Although Fist of the North Star: Ken's Rage is a great game which I thoroughly enjoyed from beginning to end, it isn't without its problems. There are some troubling aspects of the game's design that fans of the series may be able to overlook considering their appreciation of the lore, but other gamers may not be so forgiving. First and foremost, the camera system used by the game is pretty bad, and at times, horrendous. Like many third person action games, Ken’s Rage uses a free-moving camera system that adjusts itself according to your location on the screen. Unfortunately, the AI sees it fit to move the camera position far too much for my liking and the manual controls are far too sensitive on their default settings to manage it on the go effectively. I often found myself running away from the action in order to reposition the camera so that I wouldn’t get killed. This was a major annoyance that really interrupted the flow of the game. Fortunately, I was so interested in the tale that was being told I kept going back even with the annoyance factor. That being said an much improved camera system would have definitely made the experience a lot more enjoyable.
Most of my other complaints with the game with details and minor annoyances. The game places the player against an incredible number of enemies, often simultaneously, but aside form the bosses almost all of them look alike.
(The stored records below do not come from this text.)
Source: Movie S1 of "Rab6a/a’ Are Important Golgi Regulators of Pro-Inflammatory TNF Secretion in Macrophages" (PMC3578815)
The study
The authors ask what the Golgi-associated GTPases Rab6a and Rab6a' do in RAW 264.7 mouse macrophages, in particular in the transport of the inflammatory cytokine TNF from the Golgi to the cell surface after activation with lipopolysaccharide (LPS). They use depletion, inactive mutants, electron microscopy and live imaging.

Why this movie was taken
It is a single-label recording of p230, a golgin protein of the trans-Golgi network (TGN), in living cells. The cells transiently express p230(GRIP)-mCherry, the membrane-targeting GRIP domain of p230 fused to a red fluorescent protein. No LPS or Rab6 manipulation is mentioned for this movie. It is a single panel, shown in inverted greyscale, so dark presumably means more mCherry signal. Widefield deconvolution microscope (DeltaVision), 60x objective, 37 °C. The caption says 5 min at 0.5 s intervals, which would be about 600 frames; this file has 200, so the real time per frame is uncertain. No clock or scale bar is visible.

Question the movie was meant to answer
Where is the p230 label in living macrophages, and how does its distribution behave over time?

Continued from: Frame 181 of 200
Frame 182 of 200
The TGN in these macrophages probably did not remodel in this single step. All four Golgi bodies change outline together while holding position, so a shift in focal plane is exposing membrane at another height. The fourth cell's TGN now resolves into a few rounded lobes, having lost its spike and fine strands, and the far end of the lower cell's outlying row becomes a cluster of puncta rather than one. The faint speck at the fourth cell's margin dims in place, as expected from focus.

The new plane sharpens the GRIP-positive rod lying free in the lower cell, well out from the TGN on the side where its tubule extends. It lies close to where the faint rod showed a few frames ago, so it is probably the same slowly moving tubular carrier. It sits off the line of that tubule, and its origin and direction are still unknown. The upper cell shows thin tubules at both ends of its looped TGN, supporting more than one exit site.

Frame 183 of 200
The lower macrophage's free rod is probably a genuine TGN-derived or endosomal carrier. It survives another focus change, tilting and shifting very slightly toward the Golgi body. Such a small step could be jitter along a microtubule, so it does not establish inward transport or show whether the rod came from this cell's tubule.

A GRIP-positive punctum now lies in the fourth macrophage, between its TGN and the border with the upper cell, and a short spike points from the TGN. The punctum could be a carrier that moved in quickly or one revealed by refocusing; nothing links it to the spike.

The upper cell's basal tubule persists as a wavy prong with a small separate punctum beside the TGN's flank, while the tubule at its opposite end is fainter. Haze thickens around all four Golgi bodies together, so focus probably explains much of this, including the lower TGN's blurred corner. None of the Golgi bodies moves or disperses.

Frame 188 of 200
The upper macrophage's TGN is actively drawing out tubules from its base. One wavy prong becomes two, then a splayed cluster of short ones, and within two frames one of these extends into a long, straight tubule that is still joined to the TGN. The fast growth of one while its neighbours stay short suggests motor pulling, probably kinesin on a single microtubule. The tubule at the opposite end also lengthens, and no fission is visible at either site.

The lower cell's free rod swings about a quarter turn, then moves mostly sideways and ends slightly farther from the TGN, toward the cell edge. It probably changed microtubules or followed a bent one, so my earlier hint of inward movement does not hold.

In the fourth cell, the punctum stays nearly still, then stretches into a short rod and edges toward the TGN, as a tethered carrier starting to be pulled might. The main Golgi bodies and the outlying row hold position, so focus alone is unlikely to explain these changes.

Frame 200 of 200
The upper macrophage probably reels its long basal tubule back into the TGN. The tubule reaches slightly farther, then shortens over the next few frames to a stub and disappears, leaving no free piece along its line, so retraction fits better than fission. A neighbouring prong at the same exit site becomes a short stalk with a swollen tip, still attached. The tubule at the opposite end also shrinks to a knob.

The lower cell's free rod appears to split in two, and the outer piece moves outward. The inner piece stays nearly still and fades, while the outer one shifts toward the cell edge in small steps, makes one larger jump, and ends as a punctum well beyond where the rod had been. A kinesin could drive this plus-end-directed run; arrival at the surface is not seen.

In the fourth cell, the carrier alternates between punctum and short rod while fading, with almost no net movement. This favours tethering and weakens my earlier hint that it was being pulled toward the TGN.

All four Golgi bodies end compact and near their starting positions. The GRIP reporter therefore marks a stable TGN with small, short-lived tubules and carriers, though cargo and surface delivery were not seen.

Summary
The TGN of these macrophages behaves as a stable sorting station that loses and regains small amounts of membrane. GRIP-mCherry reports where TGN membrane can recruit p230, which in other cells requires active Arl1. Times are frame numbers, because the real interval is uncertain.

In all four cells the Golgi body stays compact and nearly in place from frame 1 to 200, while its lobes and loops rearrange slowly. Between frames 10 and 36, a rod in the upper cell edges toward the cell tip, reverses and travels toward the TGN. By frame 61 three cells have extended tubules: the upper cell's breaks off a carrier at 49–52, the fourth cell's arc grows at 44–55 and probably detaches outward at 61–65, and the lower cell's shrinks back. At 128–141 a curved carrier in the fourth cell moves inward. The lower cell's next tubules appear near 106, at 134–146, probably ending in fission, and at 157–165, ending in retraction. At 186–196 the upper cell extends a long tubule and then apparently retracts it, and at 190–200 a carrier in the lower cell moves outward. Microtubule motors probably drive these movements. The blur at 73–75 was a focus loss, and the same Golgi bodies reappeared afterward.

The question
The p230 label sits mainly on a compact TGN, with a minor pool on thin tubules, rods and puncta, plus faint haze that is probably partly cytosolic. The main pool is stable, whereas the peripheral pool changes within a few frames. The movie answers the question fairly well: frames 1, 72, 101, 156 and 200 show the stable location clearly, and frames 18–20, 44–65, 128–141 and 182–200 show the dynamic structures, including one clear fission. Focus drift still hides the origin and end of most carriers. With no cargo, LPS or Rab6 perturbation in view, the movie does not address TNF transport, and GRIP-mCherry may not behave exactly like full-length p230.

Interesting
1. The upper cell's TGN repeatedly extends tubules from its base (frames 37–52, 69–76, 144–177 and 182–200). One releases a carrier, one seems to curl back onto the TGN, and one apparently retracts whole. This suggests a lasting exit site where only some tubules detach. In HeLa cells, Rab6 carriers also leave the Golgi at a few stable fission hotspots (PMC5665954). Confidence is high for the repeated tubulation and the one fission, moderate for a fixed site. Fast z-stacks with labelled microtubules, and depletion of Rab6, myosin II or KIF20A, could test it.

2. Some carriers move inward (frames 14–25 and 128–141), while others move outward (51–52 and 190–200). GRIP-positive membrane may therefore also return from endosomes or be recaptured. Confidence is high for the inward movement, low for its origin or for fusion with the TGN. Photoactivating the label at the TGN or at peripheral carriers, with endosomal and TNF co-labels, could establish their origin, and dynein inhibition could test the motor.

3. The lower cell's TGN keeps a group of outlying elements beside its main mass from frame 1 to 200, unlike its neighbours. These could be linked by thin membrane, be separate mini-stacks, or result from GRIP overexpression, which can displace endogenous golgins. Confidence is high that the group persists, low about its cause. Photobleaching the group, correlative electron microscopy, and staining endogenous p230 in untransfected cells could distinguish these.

There is some variation through all of the stages and stories, but for the most part, you fight the same guys over and over. It is really a shame that a game with such detailed and beautiful graphics has to use the same character models over, and over, and over. The targeting system used by the game’s boss fights is equally annoying. It works, don’t get me wrong, but it isn’t as effective as it should be, especially when you combine it with the buggy camera system. Considering that many of the bosses that you face in the game either have attacks that manipulate the environment around you or perhaps send waves of sacrificial foes at you, it doesn’t make sense to concentrate your focus on the boss their self all of the time. Often times players will be blindsided from an environmental attack or annoying support enemies because the camera forces them to focus on the boss character. The good thing is that the camera lock can be turned off, but then again, as soon as you turn it off, you usually end up in a position where it is needed or convenient.
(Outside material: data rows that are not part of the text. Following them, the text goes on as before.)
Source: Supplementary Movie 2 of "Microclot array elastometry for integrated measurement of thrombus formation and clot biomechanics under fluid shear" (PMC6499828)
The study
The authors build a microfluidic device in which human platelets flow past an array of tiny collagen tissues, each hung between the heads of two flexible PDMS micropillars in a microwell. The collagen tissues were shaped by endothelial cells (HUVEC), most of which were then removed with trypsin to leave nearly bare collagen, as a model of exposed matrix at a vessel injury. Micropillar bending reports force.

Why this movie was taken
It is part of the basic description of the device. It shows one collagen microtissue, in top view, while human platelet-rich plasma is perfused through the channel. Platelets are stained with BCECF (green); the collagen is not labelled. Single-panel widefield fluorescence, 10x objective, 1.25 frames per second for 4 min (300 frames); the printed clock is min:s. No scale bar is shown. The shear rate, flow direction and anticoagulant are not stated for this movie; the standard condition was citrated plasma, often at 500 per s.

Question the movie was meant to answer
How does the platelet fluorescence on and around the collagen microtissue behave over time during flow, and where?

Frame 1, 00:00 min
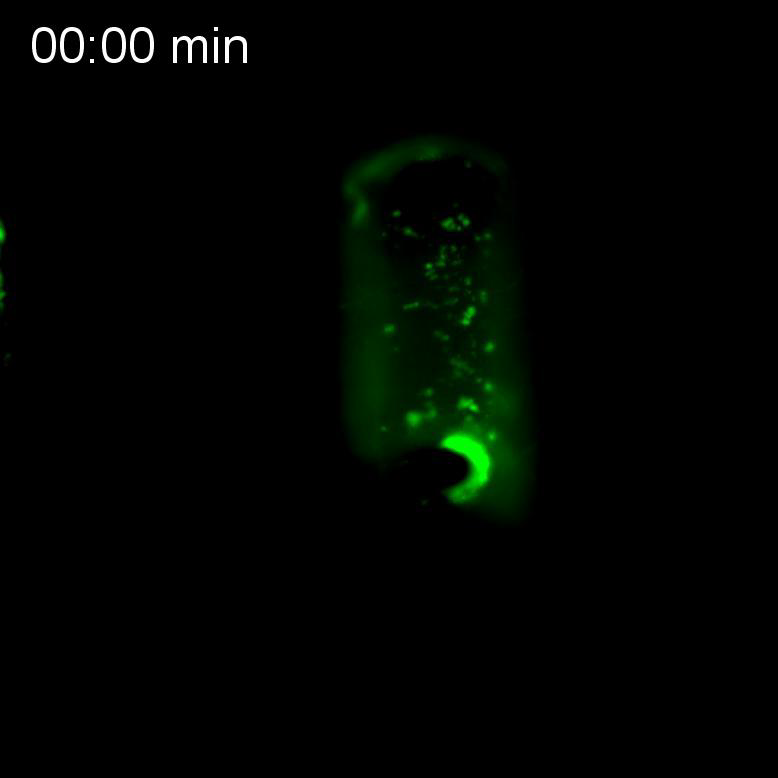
Platelets in flowing plasma are meeting a strip of nearly bare collagen held between two flexible micropillars, a stand-in for matrix exposed by vessel injury. From other work, plasma von Willebrand factor coats collagen and tethers passing platelets through GPIb; GPVI and integrin α2β1 then activate and anchor them. Released ADP and thromboxane recruit more platelets, which αIIbβ3 links through fibrinogen into aggregates whose actomyosin can pull on the matrix. If this plasma is citrated, low calcium should restrain thrombin generation and weaken integrin binding. The movie asks where platelets accumulate and whether those deposits grow, hold or detach; without a measurement of pillar bending, brightness alone does not report force.

Capture has apparently begun before the clock starts. BCECF-labelled platelets sit as scattered puncta and small clusters along the span between the dark pillar heads, some in short rows that may follow collagen fibres, while much of the strip is still sparsely covered. The densest deposit is a crescent hugging one side of one pillar head, perhaps where wrapped collagen or slow local flow favours retention. The hazy signal lining the well is probably out-of-focus platelets or free dye. One frame cannot separate firm adhesion from transient tethering.

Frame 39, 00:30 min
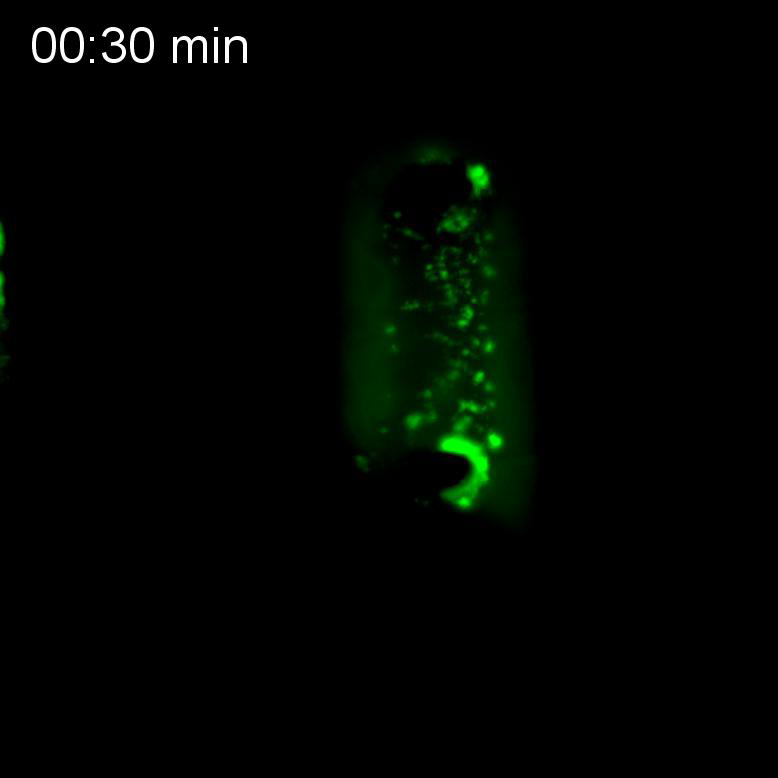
Platelets are now accumulating by two routes: piecemeal capture along the collagen and abrupt arrival of larger masses. Nearly all clear puncta present at the start (about nine in ten) still have signal at the same place at 30 s, which favours firm adhesion, probably through GPVI and α2β1, over transient tethering. New platelets fill gaps between them, mainly on the half of the span in line with the crescent, perhaps because flow delivers more platelets there or more collagen is exposed.

A dense clump appears on the far pillar head at 4 s and stays. That is too fast for growth from single platelets, so a preformed aggregate probably lodged there. Most of the hazy arc behind that head had already gone within the first second, about 3 s earlier, so it was loose passing platelet material and not clearly the clump's source. Near 0:18 a blurred mass passes just outside that head's inner edge, and the cluster there broadens within the next two seconds, as if it took a piece. By 0:29 another clump sits beside the crescent, whose outer end has also thickened. Neither pillar head visibly shifts, so contraction is not yet evident.

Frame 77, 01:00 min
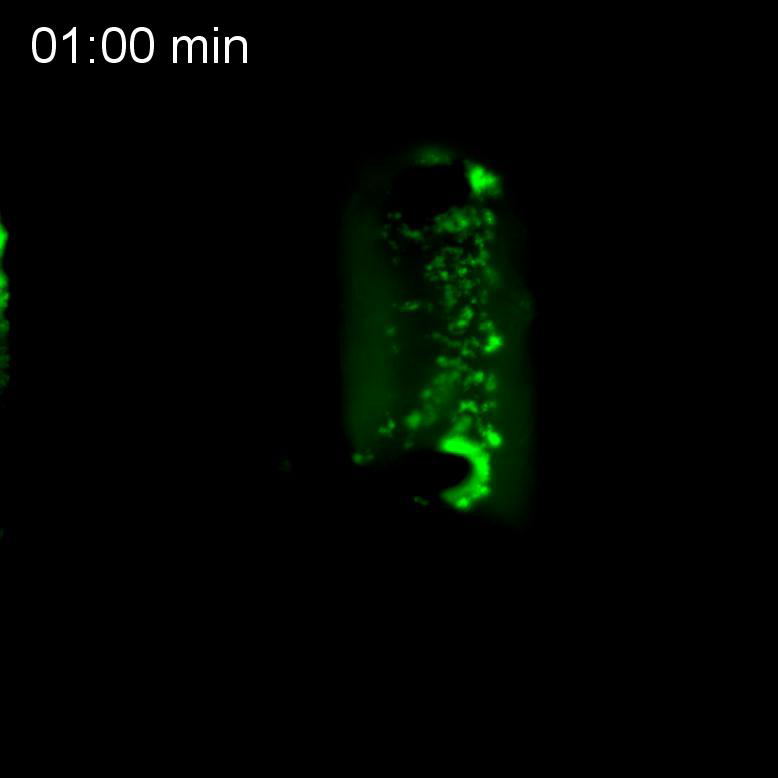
Growth is now concentrating on platelets already attached, so capture is giving way to local aggregation. Along the strip's more heavily covered edge, separate puncta thicken and begin to merge into a beaded line. One mid-span cluster grows steadily from about 30 to 45 s, its local signal nearly doubling, then more slowly. That gradual course fits recruitment of single platelets or very small groups, probably drawn in by released ADP and thromboxane that activate αIIbβ3 on arrivals.

The clump on the far pillar head behaves differently: it gains an outward lobe within about a second near 45 s and keeps it, so a small preformed aggregate probably docked there. The cluster at that head's inner edge spreads to the strip's edge.

The opposite half stays sparse, its few platelets mostly fixed, which suggests a lasting difference in delivery or exposed collagen. Small clusters beside the near pillar, by contrast, appear and rearrange, so their attachment there is looser. The crescent barely grows, and the pillar heads show no clear inward movement: aggregation is visible, contraction is not.

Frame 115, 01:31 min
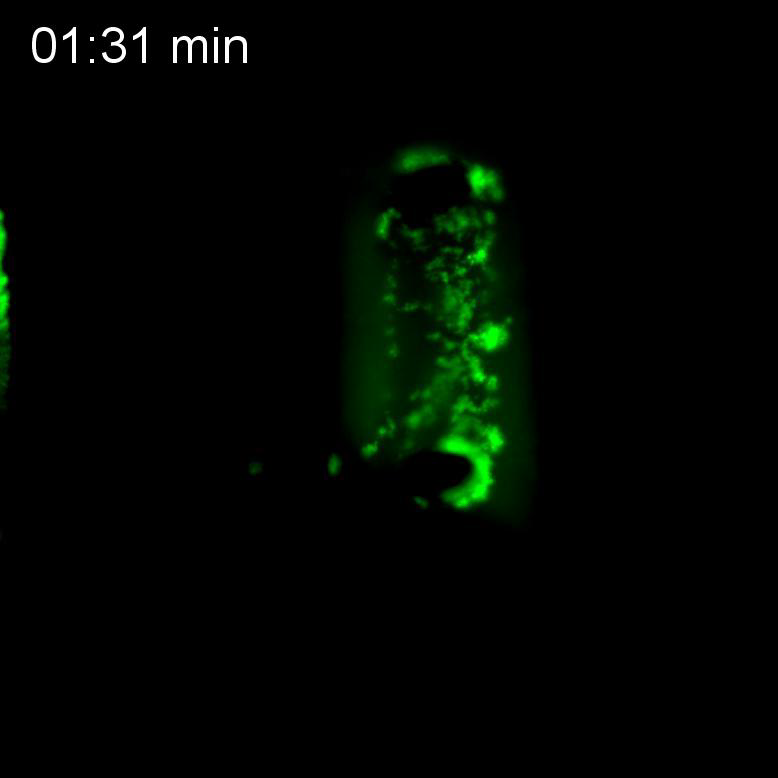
Platelet masses are now both being caught and coming loose, so the deposit reflects a balance between adhesion and drag. The mid-span edge cluster enlarges abruptly at 1:08, within a single second, and keeps the gain; a preformed aggregate was probably captured through αIIbβ3 bridges. A blurred mass lingers just outside it at 1:10–1:12, after the jump, and leaves little behind except perhaps a thin outward spike, so not every passing mass is caught. Between 1:20 and 1:26 platelets form a continuous strand from this region toward neighbouring clusters.

Beside the near pillar, a clump grows by 1:16, then parts from the tissue, creeps away and slows; a fainter clump ahead of it drifts the same way. Both are probably dragged along a surface or on weak tethers. Their direction suggests that flow meets the heavily covered edge first, favouring delivery over collagen exposure as the cause of the asymmetry.

The sparse edge gains a row of platelets and a corner cluster. At 1:30 a patch behind the far head also brightens nearly twofold in one step, just as a faint mass on that head's shoulder disappears, and it persists: probably another captured aggregate. Neither head clearly moves inward.

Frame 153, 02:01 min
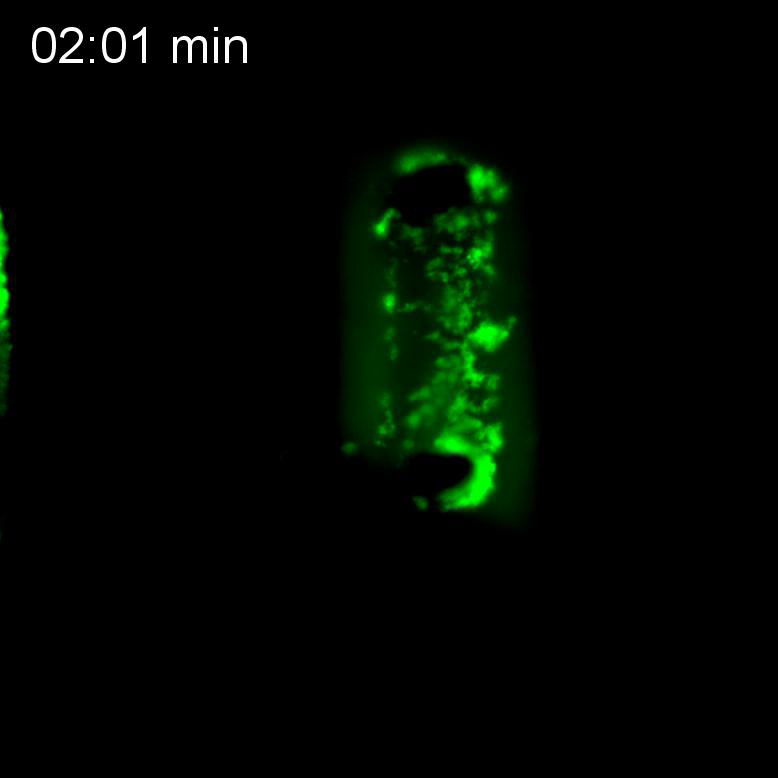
Platelets on the sheltered edge are now shedding and rebuilding, while those on the heavily covered edge hold. The two drifting clumps and the bright part of the corner cluster beside the near pillar leave almost together: at 1:40 the clumps are faint and smeared while the corner piece stretches away from the tissue toward them, and within another second all are gone. They probably formed one string, perhaps linked by VWF or stretched platelet membrane, whose anchor failed under drag; a brief rise in flow could also explain it. The outward stretching supports flow running from the covered to the sheltered edge. Thin remnants or new arrivals mark the same corner by 1:46, and by 1:56 another clump sits there and shifts outward by 2:01.

Firmly held platelets keep gathering others: the crescent thickens, the far-head clump gains outward bulk, and the mid-span edge cluster broadens. At 2:00–2:01 one sparse-edge cluster nearly doubles in brightness, too abruptly for single-platelet capture. Diffuse BCECF signal across the whole well dips at 1:59 and then rises above its earlier level, perhaps denser plasma arriving, but this adds only slightly to any deposit's brightness. The pillar heads still show no clear inward shift.

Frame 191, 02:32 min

Gamers will also notice an incredibly unreliable hit detection system when it comes to interaction with the environment. This is particularly noticeable doing times where the player yields large weapons like poles or spears. The game pretty much just allows these weapons to pass through the environment without issue; the only impact they have on the world is when you swing them in an attack motion. If you come across a particularly narrow allow that is barely wide enough for your player to get through alone, go ahead and grab that giant steel girder lying on the road and head through it because it will magically pass right through the walls and continue on with you to the other side. This problem also becomes noticeable throughout the Legend Modes’ various platforming sections; there are some portions of the game, albeit a very small amount, where players will have to traverse some areas and environments in typical platforming fashion. This will involve the scaling of various walls and jumping from roof to roof. If you combine the often wonky camera system with an unreliable hit-detecting environment, you will find some very frustrating moments in the game. Fortunately, these platforming sections are few and far between and are no means gamebreakers, but in todays day and age of technology, details and issues like this should be addressed during the game’s production.
* The product in this article was sent to us by the developer/company for review.
Fans of the anime will absolutely love Fist of the North Star: Ken’s Rage. Other gamers may not love the game quite as much but will find a solid and enjoyable adventure from start to finish. The game has some basic issues that really should have been addressed prior to release, mainly in the camera and hit detection systems, but fortunately the strength of the tale being told and the polish on the complete package help to overcome those issues and cap off an incredibly suiting presentation of a truly historic anime franchise.